Tradition und Erneuerung
Das Quäkertum bestimmt sich durch das Wechselspiel von Tradition und Erneuerung. Die Erkenntnisse und Erfahrungen der Generationen von Freundinnen und Freunde vor uns sind uns einerseits Verpflichtung und Inspiration. Insbesondere die Verfahren der individuellen und gemeinschaftlichen Entscheidungsfindung und die Arrt wie wir unsere Geschäfte und unser Zusammenleben ordnen, sind über die Jahrhunderte erprobt. Es sind Wurzeln, die uns erlauben, zu experimentieren und zu hinterfragen, ohne den Kontakt zur Geschichte zu verlieren.
Gleichzeitig wissen wir, dass diese Erkenntnisse und Erfahrungen zwar in ihrer Zeit wahrhaftig waren, aber die Geschichte seitdem fortgeschritten ist. Jede Generation von Quäkerinnen und Quäker haben daher den Auftrag, die Erfahrungen der Generationen vor ihnen mit offenen Herzen anzuhören, und dann – der Haltung, nicht den Inhalten verpflichtet – neue Antworten auf die Frage zu finden, was es heißt, Quäker zu sein, was wir sagen können und was wir tun müssen.

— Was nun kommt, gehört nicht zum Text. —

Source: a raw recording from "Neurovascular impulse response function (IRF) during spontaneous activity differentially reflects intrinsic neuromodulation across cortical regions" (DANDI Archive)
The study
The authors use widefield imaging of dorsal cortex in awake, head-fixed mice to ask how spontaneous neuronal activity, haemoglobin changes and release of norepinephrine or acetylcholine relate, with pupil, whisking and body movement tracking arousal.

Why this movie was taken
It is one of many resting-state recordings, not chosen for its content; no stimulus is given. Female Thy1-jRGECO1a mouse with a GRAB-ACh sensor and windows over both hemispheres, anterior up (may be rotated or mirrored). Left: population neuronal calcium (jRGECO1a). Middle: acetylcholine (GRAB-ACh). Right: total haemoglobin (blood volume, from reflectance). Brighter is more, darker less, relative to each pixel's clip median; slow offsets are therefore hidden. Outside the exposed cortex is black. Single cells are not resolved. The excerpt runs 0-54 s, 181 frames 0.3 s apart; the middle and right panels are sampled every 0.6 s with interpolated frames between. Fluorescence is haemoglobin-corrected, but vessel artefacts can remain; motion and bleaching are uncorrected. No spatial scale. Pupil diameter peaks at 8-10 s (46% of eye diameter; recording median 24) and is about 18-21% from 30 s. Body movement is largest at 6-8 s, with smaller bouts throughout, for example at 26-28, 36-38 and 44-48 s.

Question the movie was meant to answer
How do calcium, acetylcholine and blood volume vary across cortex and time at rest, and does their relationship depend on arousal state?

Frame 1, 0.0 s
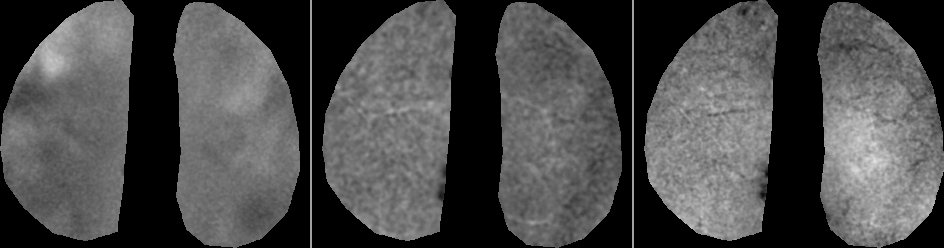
Three coupled systems are being read from the dorsal cortex of an awake mouse. Thy1-driven jRGECO1a reports calcium, and so pooled spiking and dendritic activity, mainly in excitatory pyramidal neurons. GRAB-ACh reports extracellular acetylcholine, which reaches the cortex chiefly through basal forebrain axons. Total haemoglobin reports blood volume, set largely by arteriole dilation. In other work, local activity dilates vessels within a second or two, while arousal and movement raise acetylcholine broadly and can shift vascular tone through other routes, including norepinephrine. The recording asks how closely the three follow one another, and whether arousal changes that link.

At the start, neuronal activity is local rather than global: calcium is high in a compact anterolateral patch of one hemisphere, probably frontal or sensorimotor cortex, with lower activity just behind it. The opposite hemisphere has only a fainter, broader lateral rise and a low posterolateral area. Acetylcholine sits near its median and is fairly even, slightly lower laterally in that second hemisphere; the fine lines are probably residual vessel signal. Blood volume is raised in the mid-to-posterior part of the second hemisphere and low anteriorly, so it does not match the current calcium focus. It may reflect earlier activity, but one frame cannot show that.

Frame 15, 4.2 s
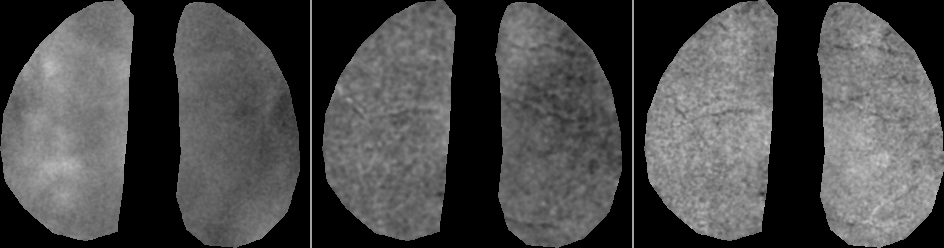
Cortical neurons keep regrouping into short-lived active networks, most lasting under a second. The opening anterolateral calcium focus is gone by 0.6 s, with activity just behind it instead. Medial mid-cortex then fires in both hemispheres at 1.2 s, frontal and anterolateral cortex on both sides at 1.8-2.4 s, and medial cortex again at 3.3-3.6 s. These roughly mirror-symmetric patterns probably reflect callosal links and shared thalamic input. By 4.2 s that symmetry has broken: the first hemisphere is active, with foci at the original anterolateral site and further back, while the other is low.

Acetylcholine rises with the two medial bursts, chiefly in the anteromedial part of the second hemisphere at 1.2 and 3.6 s, and is low between them at 3.0 s. This may be regional cholinergic release recruited together with the medial network, though motion or residual haemodynamics could contribute.

The posterior blood-volume focus in that hemisphere dims at 0.6-1.2 s, returns at 1.8-2.4 s and is nearly flat by 4.2 s. The whole-field dips at 0.6-1.2 and 3.0-3.6 s involve every area at once, so a motion or pressure change is likelier than local vessel control.

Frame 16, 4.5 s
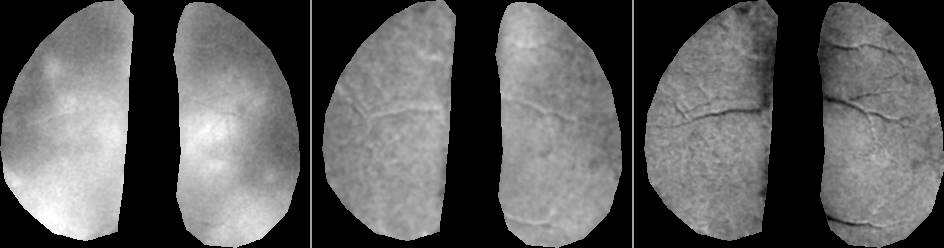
Neurons across much of medial and posterior cortex become active together in both hemispheres, between one frame and the next. The second hemisphere, low at 4.2 s, now has calcium foci in medial mid-cortex, probably trunk or hindlimb somatosensory areas, and a rise at its posterior end. In the first hemisphere, activity spreads over the posterior half, probably visual and retrosplenial cortex, while frontal and lateral cortex stay lower on both sides. Such a fast, bilateral recruitment suggests shared thalamic or callosal drive, and it fits the body movement of 4-6 s, which is already more than twice the recording median.

Acetylcholine also appears to rise broadly, consistent with movement-linked cholinergic release, but the value shown is interpolated between samples at 4.2 and 4.8 s, so its order relative to calcium is unknown.

Blood volume does not follow the calcium surge. The large veins running to the midline darken, as draining veins do at locomotion onset in other mice (PMC11931294), while paired bright and dark edges along finer branches suggest brain motion. Neither needs arteriole constriction, and motion may also contribute to the acetylcholine rise.

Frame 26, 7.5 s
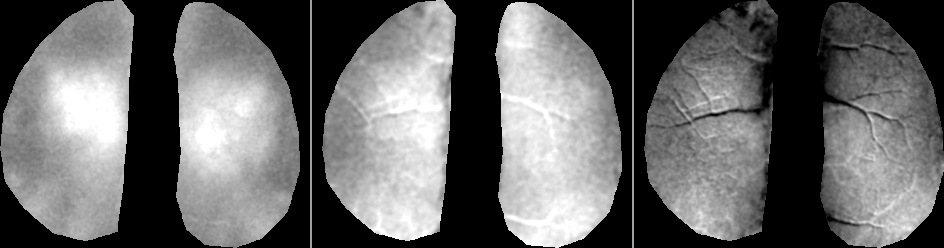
Acetylcholine jumps across nearly the whole cortex by 4.8 s and stays high, while neuronal calcium remains raised throughout and pulses on top of that. Calcium peaks at 4.8 s, eases at 5.1-5.7 s, when small lateral foci show in the second hemisphere, and surges again over most of both hemispheres at 6.3 s. Acetylcholine climbs only slightly further by 6.0 s, and vessel edges are no stronger at 5.4 s, which favours broad basal forebrain release over motion alone. Movement is already raised at 4-6 s, so release accompanies movement rather than preceding it; cholinergic axons across dorsal cortex follow movement in other mice (PMC10238096).

From 6.6 to 7.5 s neurons in medial mid-cortex of both hemispheres fire most strongly, easing briefly at 6.9 s. This is probably limb and trunk sensorimotor cortex carrying motor commands and sensory feedback. Posterior cortex, strongly active until 6.3 s, declines to less than half the medial level by 7.5 s but stays above its median.

Posterior blood volume rises by 5.4-6.6 s, mainly in the second hemisphere, plausibly delayed dilation after the 4.5 s activity, then partly subsides. Medial darkening in the draining veins, with sharp edges on finer branches, still suggests venous emptying and motion.

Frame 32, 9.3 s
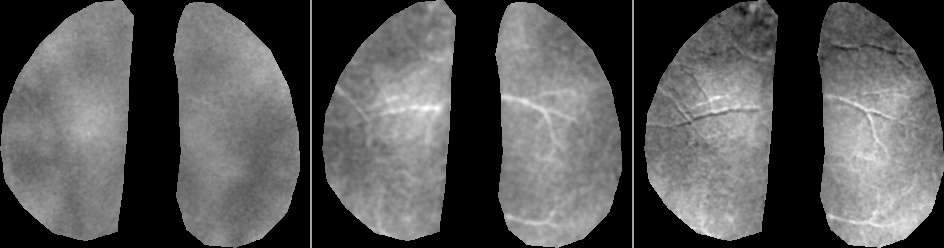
The movement-linked burst peaks and ends, and calcium and acetylcholine subside together, acetylcholine slightly behind. At 7.8 s calcium averaged over both hemispheres is the highest so far: medial mid-cortex is near its maximum and posterolateral cortex, probably visual areas, surges with it on both sides. Calcium falls to about two thirds of that by 8.4 s and half by 9.0 s, and by 9.3 s lateral and posterior cortex of the second hemisphere is back near its median. This probably reflects the end of the movement-related drive, perhaps with recurrent inhibition.

Acetylcholine keeps about 90% of its 7.8 s level at 8.4 s and 60% at 9.0 s, so it outlasts firing only briefly, and mid-cortex stays relatively raised. It falls while the pupil is still near its peak, so dilation here does not simply mirror acetylcholine; slower noradrenergic or iris dynamics may sustain it.

Blood volume now rises in mid and posterior cortex, most in the second hemisphere, as expected if arterioles dilate one to two seconds after firing. Frontal cortex stays low. Medial darkening recedes as vessel edges turn bright, so resettling of the brain or refilling of draining veins probably contributes.

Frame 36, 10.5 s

Anders gesagt: Jede Generation von Quäkerinnen und Quäkern ist von Neuem herausgefordert, neu zu entdecken und zu erfinden, was bereits gegeben ist. Die ersten Quäkerinnen und Quäker im England des 17. Jarhunderts verstanden sich bereits nicht als Religionsgründer, sondern als Menschen, die zurück zu den Wurzeln des Christentums gehen.
Der Grund für diese Haltung zu Geschichte und Tradition liegt in den Grundlagen des Quäkertums: Wenn jeder Mensch das Göttliche unmittelbar erfahren kann, dann verhindert diese fortgesetzte Offenbarung ein Verkrusten von Strukturen. Das weitergegebene Verfahrenswissen über Arten der Andacht und Entscheidungsfindung ermöglicht eine beständige Aktualisierung der Inhalte dessen, was wir sagen können. Es sind nur Annäherungen.
Das bedeutet auch, dass wir uns auf dem Wirken der früheren Generationen nicht ausruhen dürfen, sondern zu fortwährender Revolution aufgefordert sind: Es gibt noch genug zu tun.